Моя установка очень простая — память. Беспамятство сегодняшнего дня — очень тревожная история. Никто не понимает, где он и кто. Дружно маршируют и кричат, что они русские, не понимая, что это значит. Кино, литература, вообще любые проявления культуры, как раз служат памяти. С ней мы и работаем. Другое дело, что в нашем случае берутся писатели, киноязык. В стране не было своего Нюрнбергского процесса и уже никогда не будет. Сегодняшний день загоняет в тупик, это от беспамятства. Ничто так не обезличивает трагедию как бюрократический язык. И ничто не является большей трагедией, чем бюрократизация языка. Отразить же трагедию масс возможно только через отдельно взятого человека. Проговаривать это все следует непременно.
Ведь кто такие люди без роду и племени? Варвары! Мы превращаемся в них. Мы уже под их властью. Наша страна, города ими захвачены. Это не плохо и не хорошо. Я очень люблю общаться с людьми старше себя, особенно с теми, кому за 80, могу слушать и слушать. Это, конечно, банально и даже пошло звучит, что наша задача сводится к простым вещам. Эпоха такая, что надо начинать заново, продолжая давнее, вместе с тем.
ИА REGNUM: Думаю, культура и память все-таки не угаснут до конца.

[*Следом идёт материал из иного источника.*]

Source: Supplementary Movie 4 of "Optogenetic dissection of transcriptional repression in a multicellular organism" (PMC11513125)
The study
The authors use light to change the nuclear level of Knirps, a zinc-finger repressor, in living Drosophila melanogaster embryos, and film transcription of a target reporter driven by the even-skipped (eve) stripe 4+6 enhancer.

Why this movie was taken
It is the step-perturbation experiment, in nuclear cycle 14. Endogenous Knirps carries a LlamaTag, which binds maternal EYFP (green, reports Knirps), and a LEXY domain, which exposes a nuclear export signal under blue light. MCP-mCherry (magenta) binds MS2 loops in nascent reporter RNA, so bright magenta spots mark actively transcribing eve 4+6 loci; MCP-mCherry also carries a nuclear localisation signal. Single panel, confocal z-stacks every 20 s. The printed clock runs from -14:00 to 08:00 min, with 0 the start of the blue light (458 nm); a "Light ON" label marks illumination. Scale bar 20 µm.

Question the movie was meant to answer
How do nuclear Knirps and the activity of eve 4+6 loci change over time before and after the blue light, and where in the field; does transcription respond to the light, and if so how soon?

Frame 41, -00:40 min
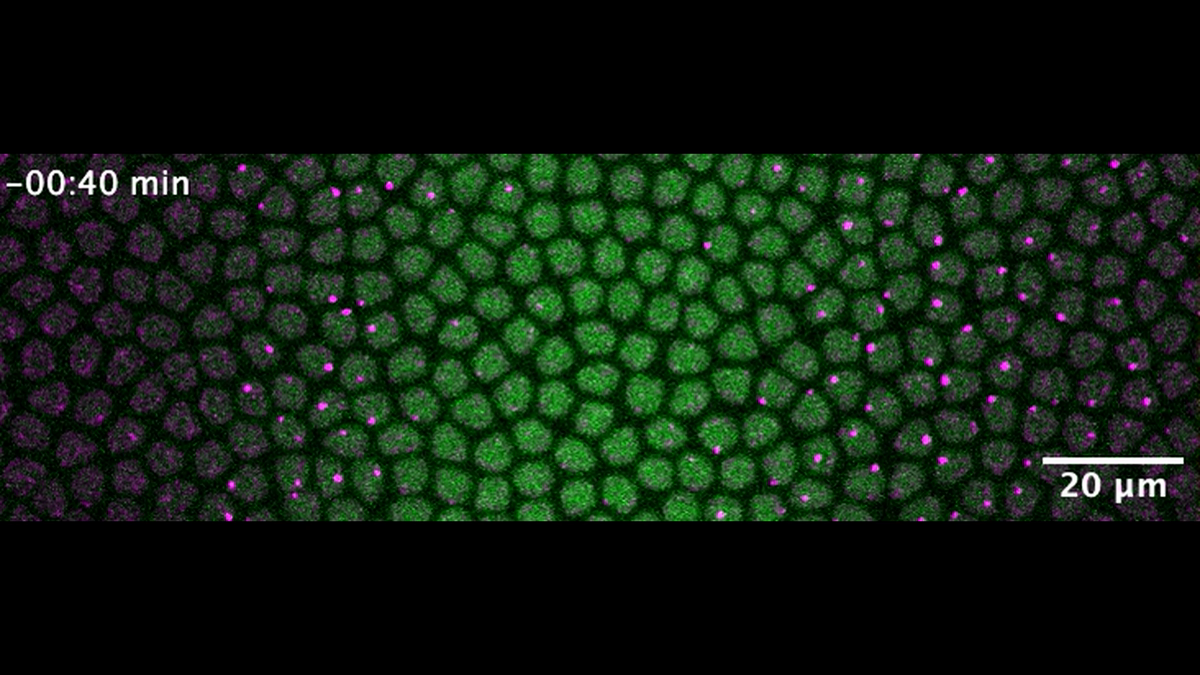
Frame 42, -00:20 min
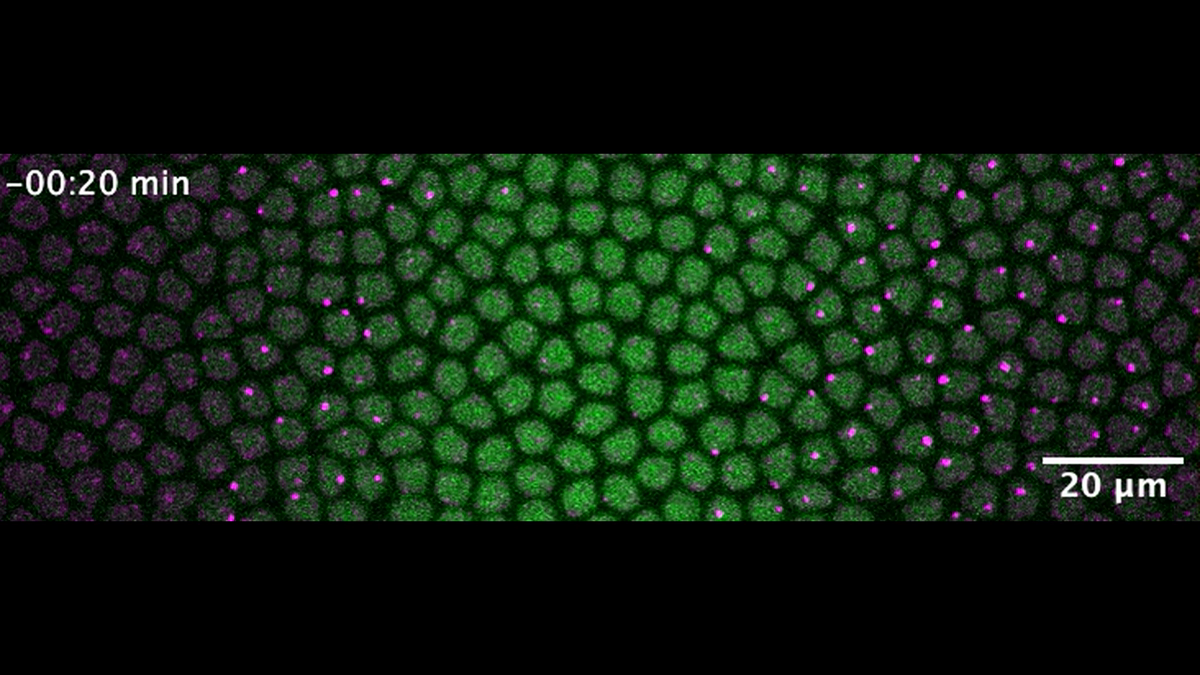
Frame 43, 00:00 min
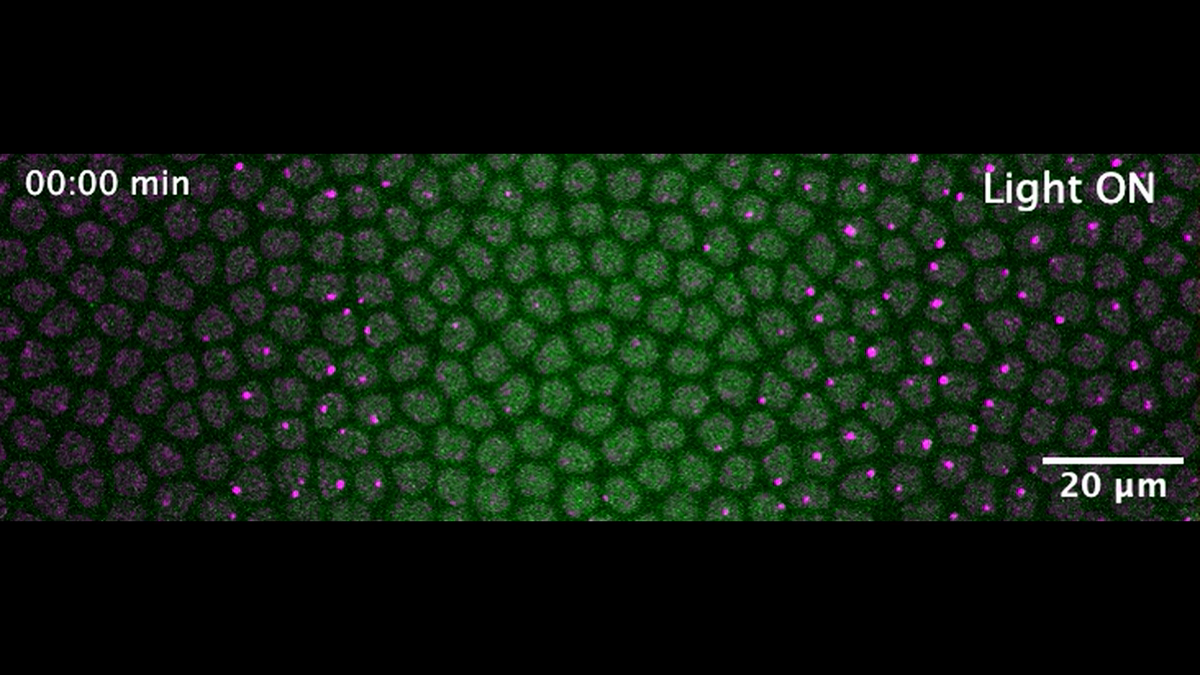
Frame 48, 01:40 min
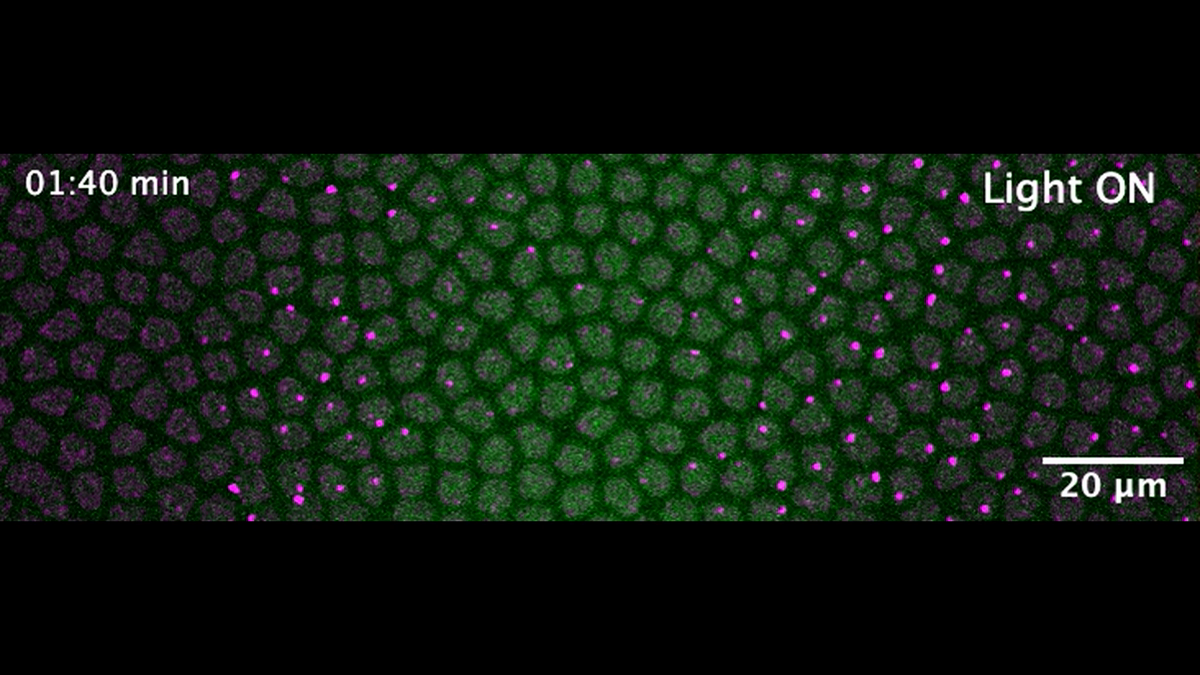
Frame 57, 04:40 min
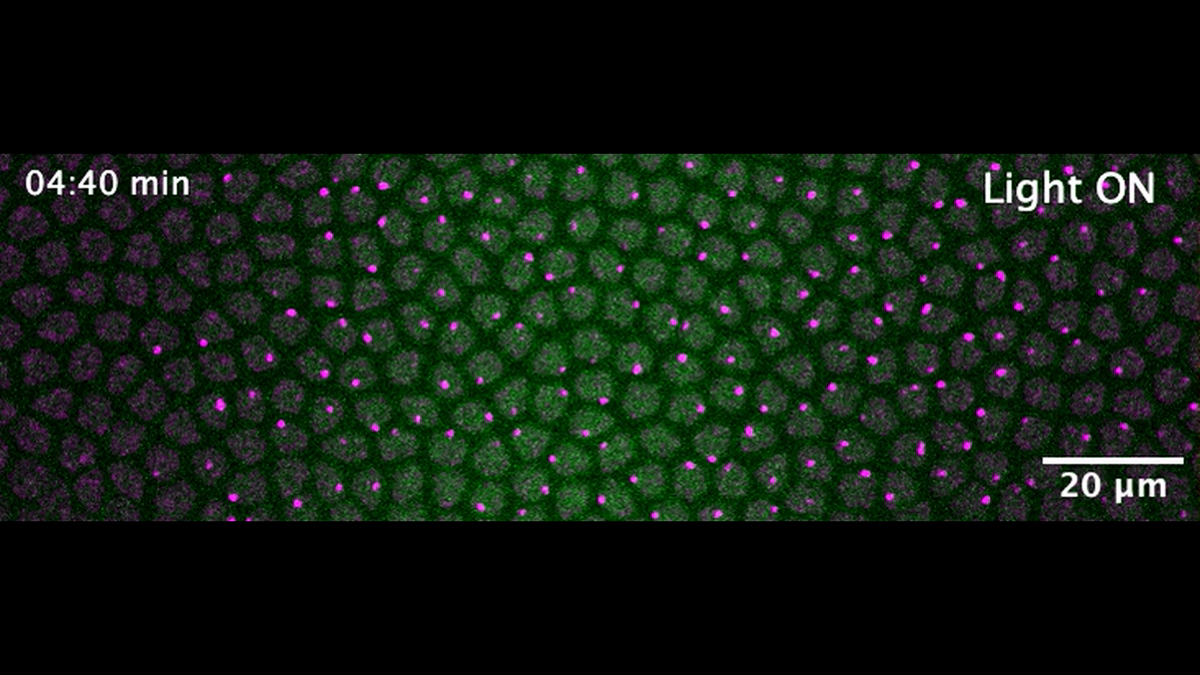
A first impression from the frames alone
The Knirps-poor flank also gains active loci after the light, including loci that had been dark for minutes. Seen: in the close-up flank, clear MCP-mCherry spots thin out through the dark period. From about 01:40 to 04:00, several dark or faint nuclei gain spots. One central nucleus of the close-up brightens from a faint speck between 00:00 and 02:20. One inner nucleus stays without a clear spot from about -06:00 until 03:20, then turns on at about 04:00 and stays bright. The notes describe this flank mainly as steadily active. Inference: even weak nuclear Knirps may partly repress here, so export would release a graded tail beyond the visible band. A direct light effect or bursting would give the same picture, and this gain slightly weakens the argument that the response is restricted to the band.

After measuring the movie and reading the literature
Flank spots flicker; no clear light-locked gain
In one embryo, 8 of 35 nuclei in the low-Knirps flank gained activity and 5 lost it after the light, much as in the dark minutes before, so most of this looks like ordinary flickering and stripe reshaping, with an unproven hint (3 of 17 nuclei) of release nearest the band.

The deciding controls (an illuminated embryo without LEXY, and more step embryos) are not among the movies, so the cause of the flank's gains is untested. What follows is one embryo.

Loci beyond the Knirps band do switch on after the light. A nucleus about 49 µm behind the Knirps peak is dark from roughly -9 min, lights between 3.3 and 4 min and stays bright; another grows from a speck to a bright spot by 2 min. Spots in this flank also thin out in the dark (0.87 to 0.60). The first reader saw this correctly.

Whether the flank as a whole responds is a separate matter. Across the light 8 of 35 flank nuclei gain activity and 5 lose it; across an earlier, wholly dark interval 6 gain and 1 loses. The average change is +0.07 [-0.10, 0.24] at light and +0.10 [-0.02, 0.23] in the dark. The off-to-on rate goes from 14/193 to 15/155 off-frames (p=0.44), while the same measurement finds the band response easily (3/269 to 19/253, p=0.0003). Nuclei that lost more green did not gain more activity (Spearman 0.14, p=0.42). Farthest out, 5 gained and 5 lost of 18. So no light-locked flank gain is shown, though the intervals leave room for a small one.

The evidence against this reading sits next to the band. At 40-55 µm, 3 of 17 nuclei gain and none is lost, better than in either dark interval; the change is +0.16 [0.00, 0.35], but the on-rate test gives p=0.087 and is not significant at any threshold tried. None of the three gainers stayed below threshold for the roughly one minute the paper gives for reactivation. The paper's own figures pull both ways: nearly all loci are on below 4 au, yet modelled burst frequency already falls between 3 and 4 au. Unlit Movie 1 is a weak control: its dark flank loci light up too (1/8 or 4/9, by age chosen), but its flank drifts down, not up.

The paper plots release only out to +6% of embryo length and cautions against extending it, naming Hunchback. Random switching and edge turnover in eve stripes without light are published (PMC7864633). Ordinary bursting and stripe reshaping remain the likeliest account, about 70%; weak release beside the band remains possible and does not disturb the paper's main result.

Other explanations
1) Weak repression by the Knirps tail, released by export, in the 40-55 µm zone: about 20% as a real contribution. For: 3 of 17 gained, 0 lost; green 68 to 50; burst frequency in Fig. 4F starts falling from about 3 au, half-maximal near 3.8 au, and I estimate 2.5-3.5 au here (display assumed linear). Against: Supplementary Fig. 5 shows nearly all loci on below 4 au; no gain with green lost; 2 of the 3 gainers first cross threshold by 0.3 and 0.7 min and the third is already above it at 0, whereas the paper's loci begin at about 1 min; the rate test is not significant at any of four thresholds and nothing is corrected for many bins.

2) Direct effect of 458 nm light on transcription or detection: about 5%. Against: 5 gained and 5 lost of 18 beyond 55 µm, 0 of 19 far-anterior nuclei lit, steady spot brightness. Not excluded without a LEXY-free lit embryo.

3) Hunchback reshaping the posterior edge of stripe 6: could explain the outer dip and pre-light recovery; untested here, named by the authors for that edge.

4) Focus, tracking or threshold error: about 5%. Nuclear red was steady or slightly rising through the dip; four thresholds agree.

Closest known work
Nearest opened: PMC7864633 (passages): live whole-eve locus, no light step. Nuclei alternate stochastically between ON and OFF, and enter at the anterior edge and go quiescent at the posterior edge of stripes. Same kind of turnover; differs in reporter and in having no Knirps perturbation.

PMC11513125 (source, opened): release by export shown to +6%. What is left as new is only the 40-55 µm hint, 3 of 17 nuclei, unproven.

PMC8387026 (passages): improved LEXY in fly embryos; the returned passages concern the export tool and Twist, with no eve or Knirps test.

PMC11993255 (passages): Dorsal export with MS2 readout; related method, different factor.

PMC10948998 (abstract only, not opened): Kruppel dosage alters eve dynamics including stripe 4; no light step.

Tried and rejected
- A low spot threshold picked up nuclear speckle; replaced by 80-140.
- My first filing said the Knirps level here is below the repressive range. Fig. 4F weakens that, so the interpretation is now "cannot tell" instead of "not supported".
- My first filing also misstated window overlap: the on-fraction change windows at pseudo-zeros -4, -3 and -2 run to about +0.7, +1.7 and +2.7 min, so they include lit frames. A wholly dark comparison was run instead.
- 7/9 dark loci lit in Movie 4 against 1/8 in Movie 1 (p=0.015) is not robust: 4/9 at 26 min gives p=0.33.
- Binning by pre-light green instead of distance: green 60-75, change 0.00 [-0.13, 0.13], n=10; green 75-95, +0.12 [-0.02, 0.28], n=16 (threshold 90); the latter reaches +0.17 [0.01, 0.34] at threshold 110.
- Anterior flank: its rise starts before light, and unlit Movie 1 also rises there.

Безусловно. И во время Большого террора очаги культуры существовали, но, к сожалению, ни на что не влияли. Роль культуры сейчас сводится к функции, а все что не функция — тлеющие где-то вдали очаги. Всякий тиран первым делом отнимает память, переписывает ее, потому что так легче управлять. А единственный носитель памяти, опыта, и всего остального — культура. Другого ничего нет, и государство, которое занимается, чем угодно, кроме культуры — обречено. В принципе же, единственное, что оно должно, на мой взгляд, делать — законодательно регулировать всякие попытки нарушения взаимодействия между людьми. То есть обязано работать на культуру вообще, а не выборочно. Ведь ничто кроме этой самой культуры не передает ни памяти, ни опыта.